Une cyberattaque a touché la plateforme Parcoursup. Le ministère de l’Enseignement supérieur a annoncé, jeudi 23 avril, que les données personnelles de 705 000 candidats avaient été dérobées lors d’un piratage informatique survenu en octobre 2025.
Cette fuite de données concerne des candidats liés aux sessions Parcoursup 2023 et 2025 dans la région Occitanie. L’incident n’a été signalé aux équipes du ministère qu’au mois de mars 2026, soit plusieurs mois après la cyberattaque.
Dans un communiqué, le ministère précise que plusieurs types d’informations personnelles et scolaires ont été compromis. Les autorités appellent désormais les usagers concernés à rester vigilants face aux risques d’arnaques ou d’usurpation d’identité.
Une fuite de données Parcoursup concernant 705 000 candidats
Selon les informations communiquées par le ministère, 705 000 candidats ayant utilisé la plateforme Parcoursup ont été touchés par cette fuite de données.
Les candidats concernés sont ceux qui résidaient en Occitanie ou avaient formulé des vœux dans cette région lors des sessions Parcoursup 2023 ou 2025.
La cyberattaque remonte à octobre 2025, mais elle n’a été détectée et signalée aux équipes du ministère que courant mars 2026, soit près de six mois plus tard. L’information a finalement été rendue publique le 23 avril. Les candidats concernés ont été informés individuellement par les autorités.
Quelles données Parcoursup ont été piratées ?
La fuite des données concerne plusieurs catégories d’informations personnelles stockées dans le système. Parmi les données piratées figurent notamment :
- Les noms et prénoms ;
- La nationalité ;
- La date de naissance ;
- L’adresse postale ;
- L’adresse électronique ;
- Les numéros de téléphone.
Mais les pirates ont également eu accès à des informations liées à la scolarité des candidats. Cela inclut par exemple :
- Le statut de boursier ;
- Des éléments sur la scolarité ;
- Le parcours de formation suivi par les candidats.
Pour les candidats mineurs, certaines données concernant leurs responsables légaux ont également été compromises. Il s’agit notamment du lien de parenté et de la catégorie socioprofessionnelle.
Ces informations peuvent être sensibles, car elles permettent parfois de cibler plus facilement certaines personnes dans des tentatives de fraude.
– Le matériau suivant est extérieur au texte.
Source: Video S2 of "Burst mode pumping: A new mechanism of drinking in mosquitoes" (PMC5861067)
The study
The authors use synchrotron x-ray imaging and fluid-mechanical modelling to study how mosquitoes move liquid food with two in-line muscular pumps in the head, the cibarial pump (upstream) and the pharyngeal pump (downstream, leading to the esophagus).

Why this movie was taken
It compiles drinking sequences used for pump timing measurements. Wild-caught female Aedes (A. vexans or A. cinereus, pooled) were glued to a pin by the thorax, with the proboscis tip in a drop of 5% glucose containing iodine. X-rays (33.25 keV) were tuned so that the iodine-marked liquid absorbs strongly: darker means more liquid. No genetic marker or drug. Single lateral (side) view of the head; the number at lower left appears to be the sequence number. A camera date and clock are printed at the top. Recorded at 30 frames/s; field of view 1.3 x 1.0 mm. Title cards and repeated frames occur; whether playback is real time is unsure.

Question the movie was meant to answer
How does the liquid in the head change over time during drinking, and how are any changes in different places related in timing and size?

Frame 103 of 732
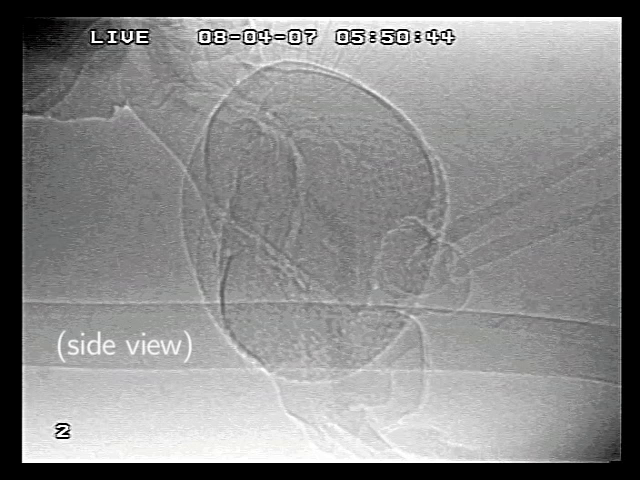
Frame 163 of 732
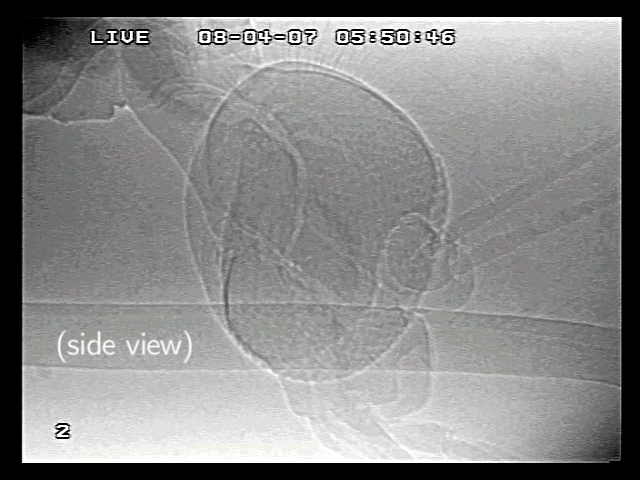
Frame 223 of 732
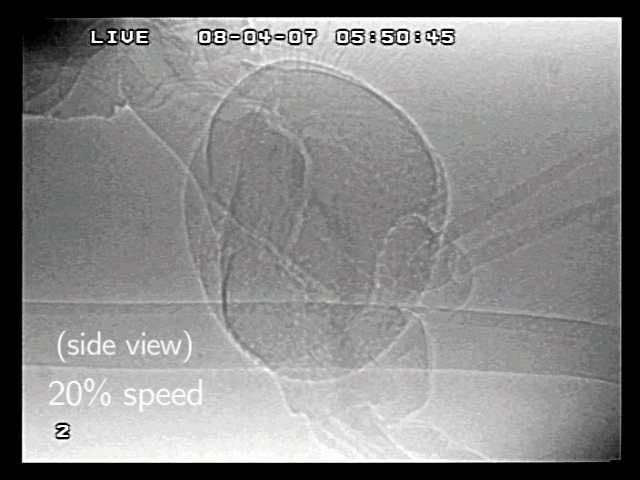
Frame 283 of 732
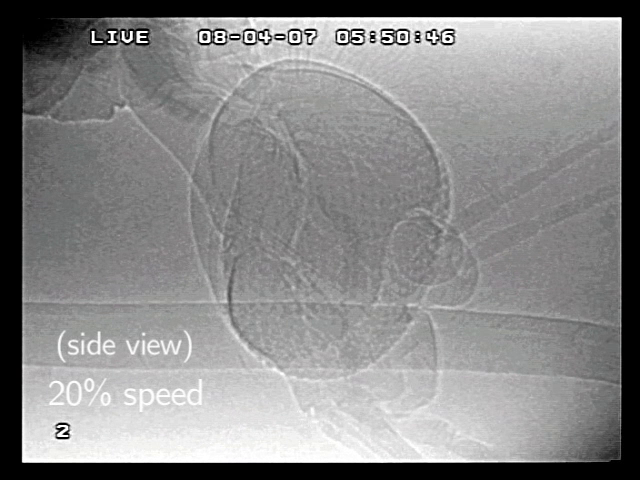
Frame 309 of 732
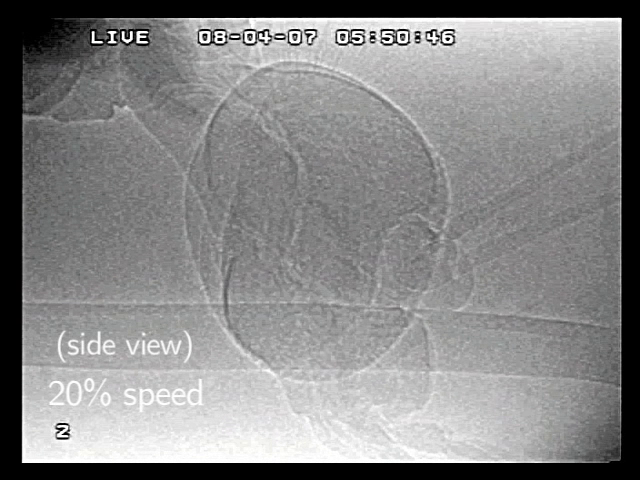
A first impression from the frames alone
One pharyngeal stroke far larger than the ordinary strokes around it. Seen: in side view at least three small wall shifts with hardly any darkening come first, then the pharynx swells into a dark rounded pool (frame 144; replay 240-253) that is gone by frame 157. A comparable single large oval forms in the dorsoventral recording (514-523), followed later by only a very weak stroke. The large pharyngeal pool is several times the cibarial pool in projected area. Inference: the animal has at least two stroke sizes instead of one fixed displacement, and changes the downstream pump much more than the upstream one. The closing title card calls this burst mode pumping, which is the authors' claim. There is one large stroke per recording, so how often it occurs and whether sizes are truly bimodal cannot be judged here.

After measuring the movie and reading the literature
Mosquito takes one outsized gulp while drinking
Amid small rapid sips, a mosquito's rear head pump once fills into a large pool and empties into the gut; this is the "burst mode" that the source paper itself announces, and the file checked here is in fact its burst-mode example movie.

What could not be tested comes first: whether mosquito pump strokes fall into two separate sizes needs every stroke from uncut recordings, and the supplied burst clips are short and chosen by the authors.

What is seen is clear. A mosquito sips by cycling two small head pumps. In 2 of 2 recordings in this movie the downstream, pharyngeal pump once fills into a dark pool over about a quarter of a second and empties in about a twentieth. In side view its signal is 0.148 against a scatter of 0.005, and the foregut darkens as it empties. In dorsoventral view it is 0.133, and 0.154 in the replay. The small strokes around it have support too. A weak dorsoventral stroke follows, with a pharyngeal signal about a seventh of the large one in a single frame, and before the side-view burst the pump wall moves by only 1-2 pixels. I first reported the weak stroke as absent because my cibarial box was misplaced.

The camera clock links this animal to a continuous-drinking clip ending two seconds earlier. There, ordinary pharyngeal strokes are lost in noise, so the burst is at least 13 times larger, while the cibarial pump changes 2.4-fold. In a second animal 8 of 8 bursts (0.061-0.145) exceed 10 of 10 ordinary strokes (0.013-0.021). Three further bursts in what appears to be the first animal are much smaller, 0.034-0.056, which speaks against a fixed burst size and narrows the gap. The idea that the animal does not have one fixed displacement, and changes the downstream pump more, is supported in these animals; "two sizes" is only partly supported. Muscle recruitment and trigger are untested.

None of the event is new. The paper is titled after it, tabulates 31 bursts from 10 specimens, plots two in Fig 1f and models the mode in Fig 4. The supplied file is the paper's own burst example, apparently exchanged with the file listed as Video S3.

A modest question remains. The 76-fold pharyngeal volume ratio rests on an assumed ordinary pump height. My ratios in one animal are about 3 to 11, and another group reports larger ordinary strokes in related species. Uncalibrated grey levels, movement in control boxes and noise-limited lower bounds mean this does not refute the paper's figure.

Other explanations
1. A broad range of stroke sizes with bursts as its tail (about 30%). For: bursts from 0.034 to 0.147 across two specimens, clips pre-selected, and Fig 1f peaks near 1 between ordinary strokes and bursts of 2.2 and 3.3. Against: no overlap in 8 bursts versus 10 strokes of one animal.
2. Small strokes carry similar volume but look faint because of gas or dilution (under 5%). For: air does pass through the pumps in some sequences (Fig 5). Against: wall movement before the burst is small too (1-2 px); the paper says tracheal displacement confirms small ordinary expansion.
3. Head movement, gain or splice (under 2%). For: the head shifts up to 7.7 px during the stroke. Against: the signal survives registration, side-view controls are flat, no image jump was flagged there, and it appears in both views.
4. The burst clears air (cannot tell): no clear bubble in the frames viewed, but the proboscis canal is out of view and Video S6 was not measured.

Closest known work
PMC5861067 (source, opened): nearest; the same event, named, timed, plotted and modelled. Left as new: nothing about the event itself, only my rough absorption ratios.
PMC4604556 (opened by passages): x-ray pump timing in Ae. togoi and An. sinensis, CP before PP, phase-averaged cycles; no large single stroke in the passages read.
PMC5619709 (opened by passages): ordinary stroke volumes of 1.64 nL (Ae. albopictus) and 2.24 nL (Ae. togoi), mean flow 16.8 and 13.7 nL/s; no burst in the passages read. These far exceed the source's modelled continuous PP change of 0.10 nL and 0.58 nL/s, but species and solution differ.
PMC4738329: search abstract only, not opened.

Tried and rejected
Automatic pump finding over all 31 Video S4 sequences failed, locking on to overlay text, edges and foregut, so no population histogram was made. The first dorsoventral CP box missed the pump and led me to report, wrongly, that no weak later stroke was present; a box placed on the darkening found it. The CP replay trace drifts to -0.05 early in the clip, so its replay amplitude is approximate. Null boxes in checks were often noisier than the PP signal itself, so continuous values there are noise limits. Alternative controls in animal B still carried about 4 Hz movement. The 0.605 value for sequence 10 with the background box is an artefact; the other boxes gave 0.117-0.127. The numeric wall-control printout was cut off, so that comparison rests on the plot. Subsampling may underestimate Video S4 peaks.

Une cyberattaque rendue possible par un accès interne
D’après les premières informations communiquées par le ministère, la cyberattaque n’est pas liée à une faille directe de la plateforme Parcoursup elle-même.
La fuite de données aurait été rendue possible par l’utilisation frauduleuse d’un compte permettant d’accéder à un module de gestion des données. Cet outil est normalement réservé aux personnels de la région académique Occitanie. Grâce à cet accès, les pirates ont pu consulter et extraire les informations présentes dans le système. Le ministère indique que les équipes techniques ont été immédiatement mobilisées après la découverte de l’incident afin de renforcer les mesures de sécurité et de bloquer les accès concernés. Les données compromises ne sont désormais plus accessibles.
Le ministère saisit la CNIL et dépose plainte
À la suite de cette fuite de données, le ministère de l’Enseignement supérieur a saisi la Commission nationale de l’informatique et des libertés (CNIL), l’autorité chargée de veiller à la protection des données personnelles en France.
Une plainte a également été déposée auprès du parquet de Paris afin d’ouvrir une enquête sur cette cyberattaque.
Dans ce type de situation, les autorités doivent informer les personnes concernées et mettre en place des mesures pour limiter les risques liés à la diffusion des données.
Parcoursup : les candidats appelés à la vigilance
Même si la faille a été corrigée, les autorités invitent les candidats concernés à faire preuve de vigilance dans les prochaines semaines.
Une fuite de données personnelles peut en effet être exploitée par des fraudeurs pour mener différentes attaques, notamment :
- Des tentatives de phishing (hameçonnage) ;
- Des escroqueries en ligne ;
- Des tentatives d’usurpation d’identité.
Concrètement, les candidats doivent rester prudents face aux e-mails, messages ou appels qui demanderaient des informations personnelles.
Il est conseillé de ne jamais transmettre de données sensibles et de vérifier systématiquement l’identité de l’expéditeur avant de cliquer sur un lien ou de répondre à un message.